バリトンスタイルのBajo Telecasterの企画を提案した時、当初はその企画は却下されたようですが、フレッド自身はそのプロジェクトを中止せずに、自分の休暇を当ててまで、そのデザインと製作に時間を費やしました。
それ熱意を見た仲間たちはBajo Telecasterをカスタムショップのプロダクションに戻そうとしたという話が残っています。

フレッドは初期カスタムショップメンバーの中でも、独創的かつ想像力に溢れたビルダーだったとジョン・ペイジ。

”Santacaster”
四角い形のテレキャスターで、ボディにはクリスマスプレゼントのようにリボンとキラキラの飾り付けをしたギター。

”Cowcaster”
黒のカスタムテレキャスターにアクリルピックガードを作って、牛皮をその下に付けたギター。

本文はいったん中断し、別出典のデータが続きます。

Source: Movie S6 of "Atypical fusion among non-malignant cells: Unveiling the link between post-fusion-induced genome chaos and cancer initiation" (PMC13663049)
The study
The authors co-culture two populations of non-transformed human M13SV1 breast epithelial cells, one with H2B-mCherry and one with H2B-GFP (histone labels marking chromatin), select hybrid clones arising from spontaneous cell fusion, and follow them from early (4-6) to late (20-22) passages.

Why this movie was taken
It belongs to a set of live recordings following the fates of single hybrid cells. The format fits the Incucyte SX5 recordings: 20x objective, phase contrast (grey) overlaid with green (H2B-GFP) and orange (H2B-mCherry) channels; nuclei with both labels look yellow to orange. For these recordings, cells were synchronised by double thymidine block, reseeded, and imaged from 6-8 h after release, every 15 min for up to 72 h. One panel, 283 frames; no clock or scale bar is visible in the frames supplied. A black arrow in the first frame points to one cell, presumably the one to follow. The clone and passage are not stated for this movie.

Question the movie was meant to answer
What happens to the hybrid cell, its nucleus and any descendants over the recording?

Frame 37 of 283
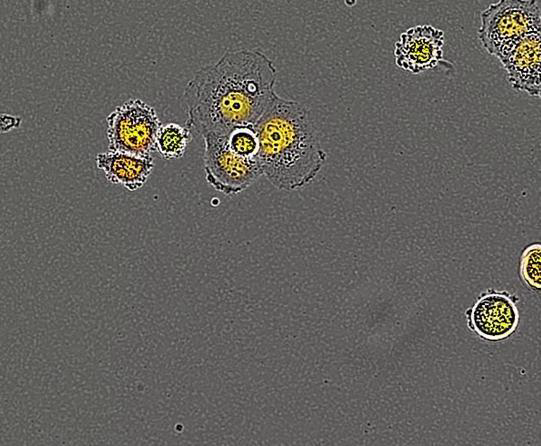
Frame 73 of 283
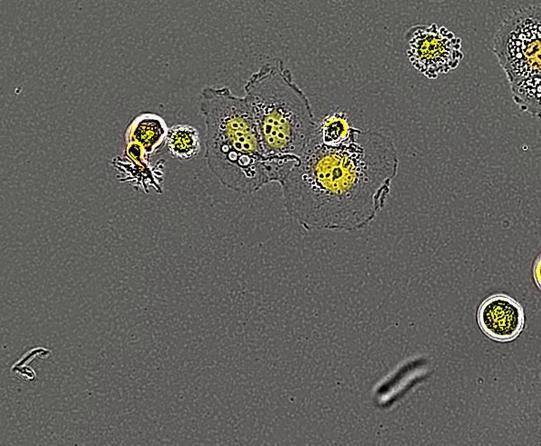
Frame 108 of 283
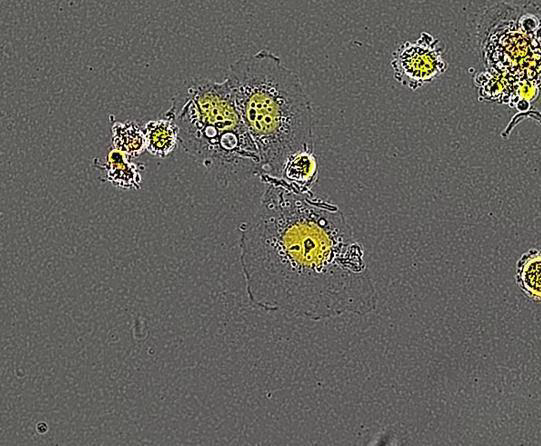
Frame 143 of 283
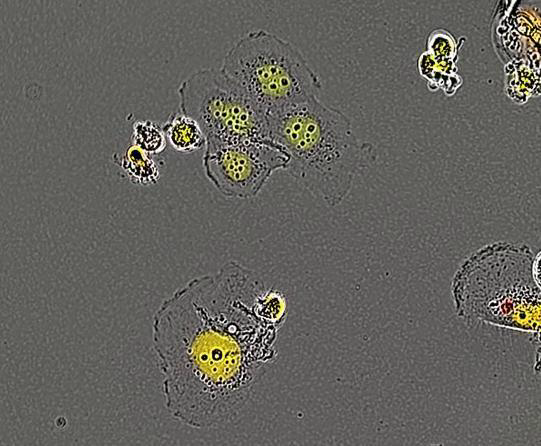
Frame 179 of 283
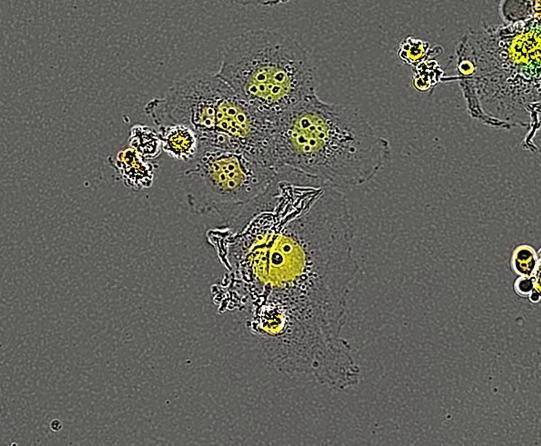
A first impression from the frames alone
A non-dividing hybrid nucleus grows several-fold while H2B signal does not visibly thin out. The nucleus grows through about 69 h of interphase with no rounding or division, yet its H2B signal remains strong. If intensity per area is really maintained, total tagged histone rises with area. Histone supply and deposition are normally tied to DNA replication, so this would favour endoreplication over simple flattening, though a transgene promoter can make excess soluble H2B. M13SV1 is, to my knowledge, an SV40 large-T line, which would weaken p53/RB arrest and make ordinary senescence a less obvious explanation; this should be confirmed. The cell stays motile and keeps adding small nucleoli.

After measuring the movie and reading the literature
One hybrid cell's nucleus swells without dividing
In 1 of 1 arrowed cells in this movie, a hybrid breast cell stopped dividing after one lopsided division and its nucleus grew about 3.5-fold in area with 2.5 to 2.8 times more displayed histone label, which fits the endocycle named in the movie's title, but the label turns out unable to show whether DNA was copied.

No test of DNA replication exists for this cell, and the proxy the reader proposed, total H2B label, turns out not to be one. In 2 of 2 dividing neighbour nuclei followed, label climbs almost linearly from the first hours after mitosis, well before any S-phase step could be picked out. Tagged histone is therefore being added continuously, as a constitutive promoter in some of these clones would allow. The neighbours' halving at division shows the readout sees label, not that label equals DNA.

What is seen is clear. The arrowed hybrid cell divides at frames 4-9 into unequal daughters (65k against 34k label at frame 17). The smaller dies near frame 57. The larger, one cell of one followed, never visibly divides again. Its nuclear area rises 3.5-fold over about 60 h.

The claim that H2B does not thin is only partly right. Green per area is level to about frame 205, then falls by a quarter; red falls throughout, to about two thirds. Total label rises 2.3-2.7-fold to frame 203, then stays flat while area grows another 30%. A neighbour holds its brightness in that period, so the thinning is not a field-wide fade (one reference).

Simple flattening cannot be the sole cause, because total displayed label rises. Between endocycling and arrested overgrowth the movie cannot decide. I give endocycling 0.55 and arrest with hypertrophy 0.40. For endocycling: the large final label, about nine neighbour equivalents, and weak p53/p73. For arrest: no steps, a slower fractional label gain (about 2% against 5% per hour), late dilution, and raised p21 in the hybrids. SV40 immortalisation of M13SV1 is confirmed, but with p21 high it does not make arrest unlikely.

Growth without a division seen repeats in S7 and in the right cell of S9, so in 3 of 3 such nuclei measured, in movies the authors themselves titled endocycle. S8 shows failed division instead. The late separation of size and label appears in 2 of the 3.

The finding is already in the source paper, which titles this movie 'Hybrid cell underwent endocycle and form a big nucleus'. The nearest independent work used FUCCI to show two replication rounds with a fourfold nuclear-area rise. What is left as new is kinetic detail from very few cells. EdU or live DNA content would settle the cause.

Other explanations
1. p21-type arrest with nuclear hypertrophy and continuing transgenic H2B production (at most one S phase): about 0.40, raised after a check. For: label accrues throughout the cycle in neighbours, so an arrested cell could accrue it too; smooth rise; late dilution; p21 protein and CDKN1A raised in hybrids, which weakens the reader's SV40 argument. Against: by the end about 9 neighbour-equivalents of label; similar cells are filed by the authors as endocycles.
2. Flattening of a fixed chromatin mass as sole cause: about 0.02. Integrated signal rises in both channels. It may contribute to early spreading and late area gain.
3. Display, focus or bleaching artefact: about 0.02 for growth. The late fade is not field-wide (1 reference), but local focus or thickness effects on the giant are not excluded.
4. Fusion or uptake of the dead sister: below 0.02. Its remnant stays outside and growth has no jump.

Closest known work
Nearest: PMC13663049 (source, opened): same cell, same endocycle claim. Left as new: only the kinetics (unequal start, late label plateau, label rising from the first hours after mitosis in neighbours).
PMC5177773 (opened in passages): paclitaxel-treated ovarian cancer cells; FUCCI shows two replication rounds without mitosis as a mononuclear nucleus grows from 152.0 to 609.6 um2. Same phenomenon with a real cell-cycle readout; differs in line, drug trigger, no fusion.
PMC9957731 (opened in passages): live H2B-mCherry tumour organoids with asymmetric mitosis and a daughter nucleus enlarging by endoreplication; tumour, 3D.
PMC13672370 (opened in passages): compares routes to genome doubling in RPE-1/HCT116; endoreplicated nuclei keep regular shape; not a test here.
PMC5541689 (opened in passages): M13SV1 made by SV40 immortalisation.
PMC12316910 (abstract only): G2 damage, mitotic bypass, arrest in tetraploid G1; supports the arrest rival.
PMC6123973 (abstract only): live DNA content by Hoechst, the missing test.

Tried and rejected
First segmentation merged the daughters before frame 33. Watershed split the giant nucleus at many later frames; that curve was discarded. Final trace uses solidity-gated frames. One tracking run returned nothing, another lost its targets; S7 was measured from hand-placed seeds. Fixed-box brightness references were contaminated after frame 200 and replaced by a segmented binucleate neighbour. Steps in label: none defensible. Using H2B label as a replication clock was rejected after neighbours showed label gain from early in the cycle. My first version treated neighbour doubling/halving as support for chromatin tracking; it supports only label tracking. S7's '200' scale bar unused, unit unclear.

など、どちらも自身の自由時間を使って作ったそうで、NAMMショーにはこういう誰も見たことないようなギターを持っていこうとジョンにアピールしていたそうです。

どこからその独創性を得たのか?と尋ねられた彼は、
“GretschのBo Diddleyだ。Bo Diddley is a gunslingerというアルバムのカバーに写っているギターをみて、ギターはL-5、レスポール、テレキャスターみたいな形に縛られなくていいんだと思ったんだ”
と言っています。

そして4年後には4人目のマスタービルダーとして認定されます。

その頃にはヴィンテージスタイルだけでなく、アートギターも手掛けており、Egyptian / Mayan / Aztec エジプト/マヤ/アズテックのテレキャスター等、非常に芸術性の高いギターを製作し続けています。

マネージャーのジョン・ペイジはフレッドにこう言っていたそうです。
“自分たちがどんなものを作れるかを見せることが大切で、それがどんな”変わった/ダサい”ものでも意味がある。
だからとりあえず作ってみてくれ、ただ他の仕事に遅れは出さないように頼む”

それに対して、フレッドは了解といいながらも
“でも必ず遅れちゃうけどな、そりゃあ好きなもの作ったら時間かかるでしょ”
と言ったと笑いながらインタビューで答えています。

やはりこの頃のカスタムショップはかなり自由度の高さが伺えますね。

その後、2001年に退社。

同マスタービルダーであったアラン・ハメル(Alan Hamel)と共同した A&F Custom Guitar Service を設立しました。

現在はStuart Fine Custom Guitar という自身のショップで、ピックアップの製作とデザインを主に手掛けています。

近年では、2017年にカスタムショップの30周年を記念したプロジェクトである”THE 2017 FOUNDERS DESIGN PROJECT”にも参加しており、ヘリンボーンテレキャスターというギターをデザインしました。